Sales Growth Initiatives

The Company provided additional details on its long-term sales growth strategy. Key initiatives include:

  • Expand Customer Base: New customer additions are a top priority in 2011. The Company believes that due to the high number of repeat purchases made by existing customers, an expanded base will create long-term value. To that end, the Company has extended its reach on the internet beyond its www.vitacost.com website and is now selling products through online marketplaces and testing new marketing vehicles such as daily deal sites and offline magazines. In the second quarter of 2011, the Company added 157,200 new customers, bringing total active customers to 1.2 million at June 30, 2011, up 10.2% year-over-year.
  • Expand Product Offerings: The Company has increased the number of new proprietary product launches in 2011 from 100 previously announced to a new goal of 150 by year-end. An estimated 135 of these are scheduled to be launched under the Vitacost VMHS label. Year-to-date, the Company has launched approximately 88 new proprietary products, 40 of which were launched in the second quarter of 2011. On the third-party side, the Company added 2,165 new SKUs in the second quarter of 2011, with 1,056 new products in its core VMHS category. The Company also continues to focus on faster growing categories such as personal care, sports nutrition and food.
  • The Vitacost Brand: The process of converting the NSI proprietary product line over to the new Vitacost label continued in the second quarter of 2011 with the majority of products on track to be converted over by year-end.
  • Elimination of Virtual Inventory: During the second quarter of 2011, the Company completed the process of bringing more than 12,000 former virtual inventory SKUs in-house. Sales of these products have accelerated, increasing over 170% on a monthly basis since the date of transition.
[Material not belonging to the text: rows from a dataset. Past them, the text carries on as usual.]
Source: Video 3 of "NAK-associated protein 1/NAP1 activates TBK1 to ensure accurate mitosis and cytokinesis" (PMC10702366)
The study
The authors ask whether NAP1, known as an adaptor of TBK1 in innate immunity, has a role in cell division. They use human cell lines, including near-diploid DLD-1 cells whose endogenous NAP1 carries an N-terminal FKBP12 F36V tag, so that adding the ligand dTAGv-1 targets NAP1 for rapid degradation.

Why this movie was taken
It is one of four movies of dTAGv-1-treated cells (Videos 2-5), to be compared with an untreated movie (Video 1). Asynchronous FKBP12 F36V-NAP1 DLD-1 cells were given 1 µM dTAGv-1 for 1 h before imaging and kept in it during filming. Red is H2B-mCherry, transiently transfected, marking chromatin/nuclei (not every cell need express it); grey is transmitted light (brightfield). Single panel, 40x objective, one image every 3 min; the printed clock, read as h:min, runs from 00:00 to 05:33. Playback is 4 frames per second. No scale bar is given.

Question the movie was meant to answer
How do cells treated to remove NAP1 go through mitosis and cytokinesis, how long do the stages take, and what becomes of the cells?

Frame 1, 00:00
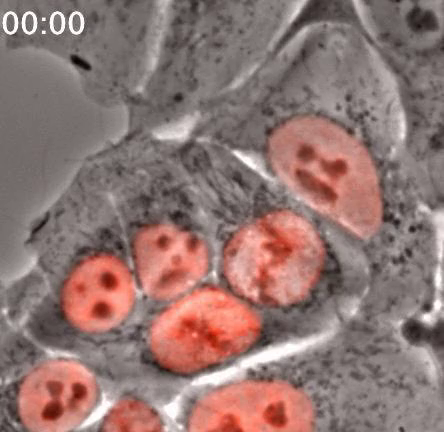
These are DLD-1 colorectal epithelial cells, flat and joined in a sheet with a cell-free gap at one edge. To divide, such a cell condenses its chromosomes, rounds up, aligns them on a bipolar spindle, separates them at anaphase, then pinches in two by cytokinesis and abscission. In other work, TBK1 is active at centrosomes in mitosis, and NAP1 is an adaptor that binds and helps activate it. Here dTAGv-1 recruits the VHL ubiquitin ligase to tagged NAP1, sending it to the proteasome. The movie tests whether division then slows or fails. NAP1 itself is not imaged, so its loss is assumed from the hour of pretreatment.

No labelled cell is in mitosis yet. H2B-mCherry fills smooth-edged nuclei, and most contain sharp H2B-poor nucleoli, as expected in interphase. Two adjacent central nuclei differ: their chromatin is coarse and uneven, and their nucleoli are irregular. This may mean late G2 or early prophase condensation, though their outlines are intact and the cytoplasm around them remains spread. I see no clear border between these two, so they may share one cytoplasm. A binucleate cell would carry two chromosome sets and probably extra centrosomes into mitosis; whether they condense in step will test this.

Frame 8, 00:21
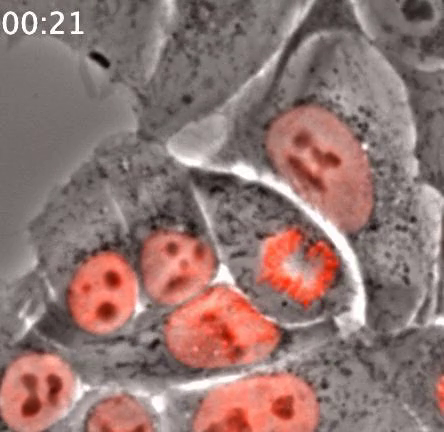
The right-hand of the two central cells has entered mitosis and reached prometaphase. Its chromatin condenses into coarse threads by 00:06. By 00:12 the smooth nuclear outline is gone and separate chromosome arms splay into the cytoplasm, so the nuclear envelope broke down between those times, the starting point for timing this division. Within another 3 to 9 min the chromosomes gather into an open ring around an H2B-free centre. In other human cells, early prometaphase chromosomes circle the nascent spindle this way, so microtubules probably fill the hole. A rosette around a monopolar spindle could look similar, and spindle poles are not labelled.

The cell also pulls its margins in and its borders sharpen, as expected when the cortex contracts and adhesions loosen for rounding.

The lower nucleus stays intact, and a border now separates it from the mitotic cell, so my suggestion of a shared cytoplasm looks wrong. Treatment has not blocked mitotic entry in this cell.

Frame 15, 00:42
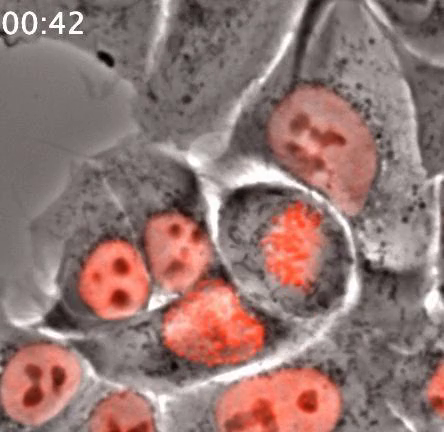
The mitotic cell is congressing its chromosomes. The ring fills in by 00:27, and by 00:30 the chromosomes form a broad band across the cell, with organelle-poor cytoplasm beside it where spindle microtubules probably exclude mitochondria. A band is expected when sister kinetochores are pulled from two poles, so this favours a bipolar spindle over the monopolar rosette I raised. The band remains thick and ragged through 00:42, so alignment is probably incomplete, and its slow turning suggests the spindle is still orienting. At 30 to 36 min after envelope breakdown, this alone does not show a delay.

Rounding lags behind: the cell keeps a pointed end until about 00:36, then becomes oval by 00:42, probably through cortical actomyosin tension and osmotic pressure.

The lower cell is now in late prophase. Its chromatin has coarsened into granules and threads, its nucleoli are fading, and by 00:42 its nuclear outline is uneven, suggesting the envelope is close to breakdown. A second cell is therefore entering mitosis under treatment.

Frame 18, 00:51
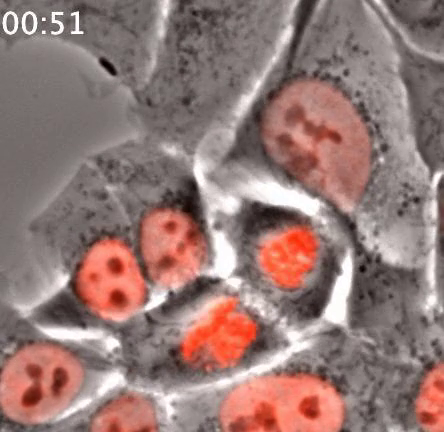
The first mitotic cell still has not separated its sisters 39 to 45 min after envelope breakdown, and its chromosomes have drawn together instead of thinning into a clean metaphase plate. The ragged band of 00:42 shortens and broadens into a compact, smoother-edged mass by 00:51. A plate tilting toward face-on could look like this as the spindle rotates. Alternatively, the spindle may have lost tension or collapsed, or the cell may be leaving mitosis without segregation; a return to a band or nuclear re-formation would tell these apart. The elapsed time alone does not prove a delay.

The cell also loses its oval outline and becomes smaller and angular, with bright borders widening around it. It may be retracting or rising out of focus, so rounding is not simply progressing.

The lower cell enters prometaphase: its envelope probably breaks down between 00:42 and 00:45, when its outline turns ragged. Its chromosomes gather into a lobed, dense mass by 00:48, without alignment, while the cell remains elongated.

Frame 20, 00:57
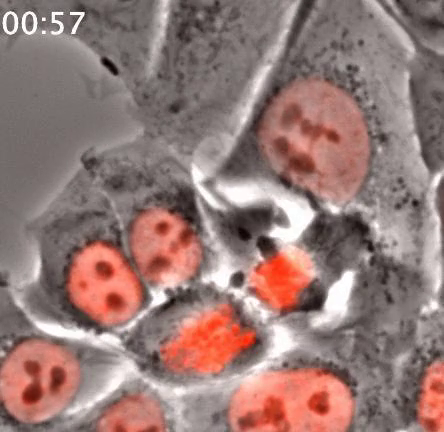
The first mitotic cell is starting to cleave although its chromosomes have not visibly parted. By 00:54 bright clefts open on opposite sides of it, and by 00:57 dark, granular cytoplasm bulges as two lobes either side of a waist, with round blebs on the cortex. Blebbing lobes with constriction between them are expected when Cdk1 activity falls and RhoA drives actomyosin at the equator, so the cell has probably left metaphase 39 to 48 min after envelope breakdown. Early apoptotic shrinkage with blebbing could look similar.

The chromatin stays one compact mass beside the waist. Its paler rim lies over a bright phase halo, which weakens the overlaid H2B-mCherry, so it cannot be counted as a second set. Sisters overlapping along the viewing axis remain possible: the untreated cell of Video 1 also turned its plate face-on just before anaphase. One cell cannot separate NAP1 loss from transfection or light stress.

The lower cell rounds into an oval while its chromosomes remain a broad, ragged mass with projecting arms, so it is still in prometaphase, 12 to 15 min after envelope breakdown.

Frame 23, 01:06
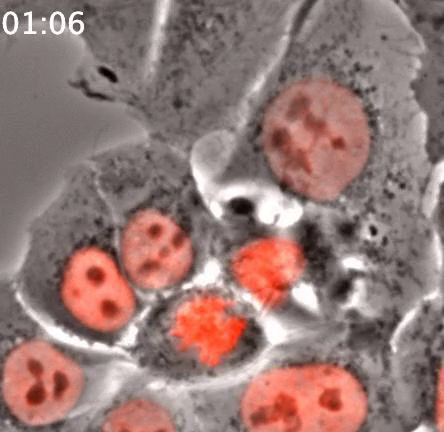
The first mitotic cell is leaving mitosis with its cleavage incomplete. Its chromatin stays dense through 01:00, then broadens and turns mottled by 01:03 to 01:06, as happens when falling Cdk1 activity lets chromosomes decondense. At 01:03 clefts still notch the cell from both sides, with dark, blebbing cytoplasm beyond the waist, but the chromatin reaches into that waist as a single mass, so the contractile ring has not closed. In other cells, chromatin lying across the cleavage plane can stall a furrow. Death is now less likely, because apoptotic chromatin usually stays condensed or fragments.

I see no two separated sister sets, and the mass holds about 94% of its prometaphase H2B-mCherry at 01:06, so little chromatin can have gone elsewhere. Either the sisters never parted, which would give one tetraploid nucleus, or two sets overlap along the viewing axis. Whether one nucleus or two emerge will decide.

The lower cell remains in prometaphase 21 to 24 min after envelope breakdown. Its chromosomes gather from an elongated mass into a compact, notched one with protruding arms, but no plate forms. This is not yet clearly a delay.

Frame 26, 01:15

Second Quarter 2011 Results

For the second quarter of 2011, the Company reported net sales of $65.9 million, a 22.1% increase from net sales of $54.0 million for the second quarter of 2010. Due to the elimination of the loyalty membership program in the fourth quarter of 2010, advertising and fees earned from affiliates was negligible in the second quarter of 2011, compared to $0.2 million in the second quarter of 2010. Excluding these amounts, sales of third party product increased 36.5% year-over-year to $47.8 million. Sales growth of the Company’s proprietary products continued to improve sequentially and turned positive in the quarter with sales increasing 8.1% year-over-year to $16.2 million. This was the first positive growth in proprietary products in four quarters. Revenue billed from freight was down 50.2% compared to the second quarter of 2010 to $1.9 million as the Company offered ‘free shipping’ at an order value of $49 or higher during all three months of the 2011 quarter. Free shipping was not offered in the second quarter of 2010. The increase in net sales was primarily the result of an increase in the customer base and the number of shipped orders as customers responded positively to the Company’s promotional offers and new product offerings in both proprietary and third-party brands.